La última de Microsoft le está empezando a costar cara a la gente. Lo malo que tiene ser la plataforma mayoritaria en uso es que si eres el proveedor mayoritario de soluciones ofimáticas, los posibles ataques que se puedan orientar van a ir directamente a tus clientes, aprovechando tus vulnerabilidades, y aprovechando la estadística: si eres el fabricante con la mayor proporción de usuarios, eres el que mejores probabilidades de éxito proporciona a los ataques.

Cuando hablamos de algo tan popularizado como la ofimática, entre tus usuarios siempre hay perfiles de toda índole: no sólo domésticos, sino también corporativos, grandes compañías con muchas versiones y licencias de tus productos.

Si las empresas reciben ataques, mal asunto, porque siempre hay perfiles con poca formación en seguridad que son los que hacen el primer agujero en el casco. Luego, por una cuestión de inercia, la brecha se va abriendo sola. Si estas empresas reciben además ataques segmentados, específicamente diseñados para ellas, el panorama es mucho peor.

Esta casuística es la que narran los handlers del ISC en Targeted attack: experience from the trenches. La peligrosa combinación de un ataque del tipo 0day, con la falla total de las medidas de detección y la ausencia total de medidas de parcheo oficiales. Todo ello aderezado con una alta segmentación, ya que en este caso, el correo originante es una pieza de correo preparada para aparentar ser valija interna de la organización, en cuanto a contenidos y aspecto.
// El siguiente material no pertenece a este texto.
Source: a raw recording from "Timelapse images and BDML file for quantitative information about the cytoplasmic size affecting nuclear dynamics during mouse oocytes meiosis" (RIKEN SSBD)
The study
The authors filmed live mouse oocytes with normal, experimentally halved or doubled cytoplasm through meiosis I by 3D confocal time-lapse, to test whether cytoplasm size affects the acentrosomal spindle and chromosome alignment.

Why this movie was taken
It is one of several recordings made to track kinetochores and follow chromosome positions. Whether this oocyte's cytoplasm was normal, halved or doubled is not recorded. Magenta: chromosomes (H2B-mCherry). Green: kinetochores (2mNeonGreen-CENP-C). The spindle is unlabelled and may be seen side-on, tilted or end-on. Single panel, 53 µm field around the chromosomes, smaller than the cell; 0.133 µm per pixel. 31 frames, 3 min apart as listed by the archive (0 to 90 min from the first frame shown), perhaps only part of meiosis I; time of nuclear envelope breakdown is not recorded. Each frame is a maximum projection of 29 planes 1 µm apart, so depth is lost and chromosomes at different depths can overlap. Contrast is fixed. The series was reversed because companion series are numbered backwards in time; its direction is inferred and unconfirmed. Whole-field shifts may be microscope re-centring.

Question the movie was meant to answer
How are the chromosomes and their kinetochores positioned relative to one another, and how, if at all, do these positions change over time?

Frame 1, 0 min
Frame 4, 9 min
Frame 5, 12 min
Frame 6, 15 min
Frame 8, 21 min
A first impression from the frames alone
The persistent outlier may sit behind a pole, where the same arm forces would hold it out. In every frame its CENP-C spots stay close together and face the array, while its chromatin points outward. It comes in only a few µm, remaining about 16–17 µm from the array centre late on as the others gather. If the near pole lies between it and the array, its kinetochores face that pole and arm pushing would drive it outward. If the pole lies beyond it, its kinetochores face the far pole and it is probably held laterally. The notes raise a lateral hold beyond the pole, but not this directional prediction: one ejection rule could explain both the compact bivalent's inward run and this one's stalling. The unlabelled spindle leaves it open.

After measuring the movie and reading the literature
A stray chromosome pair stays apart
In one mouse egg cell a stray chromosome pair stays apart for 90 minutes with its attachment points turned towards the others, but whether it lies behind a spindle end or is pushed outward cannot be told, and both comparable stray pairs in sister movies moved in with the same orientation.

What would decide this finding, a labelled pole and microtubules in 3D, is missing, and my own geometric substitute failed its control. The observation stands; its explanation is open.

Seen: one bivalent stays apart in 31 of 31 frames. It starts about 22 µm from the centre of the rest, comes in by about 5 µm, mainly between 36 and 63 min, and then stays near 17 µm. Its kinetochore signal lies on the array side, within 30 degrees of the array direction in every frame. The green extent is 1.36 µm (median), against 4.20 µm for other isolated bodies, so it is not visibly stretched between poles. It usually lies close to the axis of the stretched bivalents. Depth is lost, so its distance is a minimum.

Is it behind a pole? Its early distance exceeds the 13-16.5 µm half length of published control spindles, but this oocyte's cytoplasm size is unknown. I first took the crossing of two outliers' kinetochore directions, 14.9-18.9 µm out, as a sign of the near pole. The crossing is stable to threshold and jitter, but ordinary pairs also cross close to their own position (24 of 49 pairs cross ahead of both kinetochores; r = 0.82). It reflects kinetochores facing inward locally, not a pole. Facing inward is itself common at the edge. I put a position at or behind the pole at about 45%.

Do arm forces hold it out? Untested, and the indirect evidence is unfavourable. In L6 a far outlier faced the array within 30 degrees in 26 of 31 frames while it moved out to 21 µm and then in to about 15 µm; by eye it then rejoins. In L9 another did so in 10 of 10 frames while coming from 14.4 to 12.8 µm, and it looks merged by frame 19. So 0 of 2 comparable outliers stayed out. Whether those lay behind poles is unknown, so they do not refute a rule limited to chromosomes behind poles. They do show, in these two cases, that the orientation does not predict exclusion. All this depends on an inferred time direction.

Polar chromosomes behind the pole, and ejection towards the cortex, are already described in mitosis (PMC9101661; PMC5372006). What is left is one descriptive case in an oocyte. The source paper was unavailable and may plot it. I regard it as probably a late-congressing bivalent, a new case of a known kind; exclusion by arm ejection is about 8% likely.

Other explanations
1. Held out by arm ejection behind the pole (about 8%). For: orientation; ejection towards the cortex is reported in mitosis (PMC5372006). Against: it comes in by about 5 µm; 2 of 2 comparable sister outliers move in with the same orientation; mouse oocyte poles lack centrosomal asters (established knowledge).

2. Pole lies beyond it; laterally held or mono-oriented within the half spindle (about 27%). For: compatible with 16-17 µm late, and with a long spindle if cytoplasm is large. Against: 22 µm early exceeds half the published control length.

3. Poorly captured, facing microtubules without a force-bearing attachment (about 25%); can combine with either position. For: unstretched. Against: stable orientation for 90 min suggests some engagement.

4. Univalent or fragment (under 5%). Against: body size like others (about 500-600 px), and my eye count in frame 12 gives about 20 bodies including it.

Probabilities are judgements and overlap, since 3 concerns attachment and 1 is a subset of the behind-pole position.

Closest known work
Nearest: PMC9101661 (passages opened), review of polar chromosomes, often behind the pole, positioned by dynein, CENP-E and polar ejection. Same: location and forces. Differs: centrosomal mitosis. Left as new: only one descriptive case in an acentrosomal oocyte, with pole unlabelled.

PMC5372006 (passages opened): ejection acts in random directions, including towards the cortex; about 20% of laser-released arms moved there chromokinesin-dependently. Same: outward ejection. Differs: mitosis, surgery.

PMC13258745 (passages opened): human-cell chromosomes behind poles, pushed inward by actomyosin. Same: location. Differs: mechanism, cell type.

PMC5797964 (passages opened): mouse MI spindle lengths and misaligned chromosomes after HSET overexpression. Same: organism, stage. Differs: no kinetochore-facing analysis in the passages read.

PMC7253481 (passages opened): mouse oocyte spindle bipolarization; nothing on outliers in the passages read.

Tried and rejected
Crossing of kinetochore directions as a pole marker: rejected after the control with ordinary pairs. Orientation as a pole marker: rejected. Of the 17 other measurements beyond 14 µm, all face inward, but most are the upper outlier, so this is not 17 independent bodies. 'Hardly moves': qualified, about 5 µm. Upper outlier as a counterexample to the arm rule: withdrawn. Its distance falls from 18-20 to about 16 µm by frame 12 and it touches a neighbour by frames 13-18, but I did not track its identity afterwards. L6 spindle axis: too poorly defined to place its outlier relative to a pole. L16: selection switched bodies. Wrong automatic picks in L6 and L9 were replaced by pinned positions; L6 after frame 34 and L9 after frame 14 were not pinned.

El resultado: casi un 100% de infecciones. Si tus medidas antivirus no detectan nada, y encima el correo tiene para tí una apariencia familiar, tiendes a abrirlo. Y se armó el Belén. La organización ha preferido mantenerse en el anonimato, pero uno de sus responsables le ha contado la película a la gente de SANS. Lo que este responsable narra es lo que seguramente ahora estén viviendo muchas más empresas y usuarios, así que sirva de ejemplo.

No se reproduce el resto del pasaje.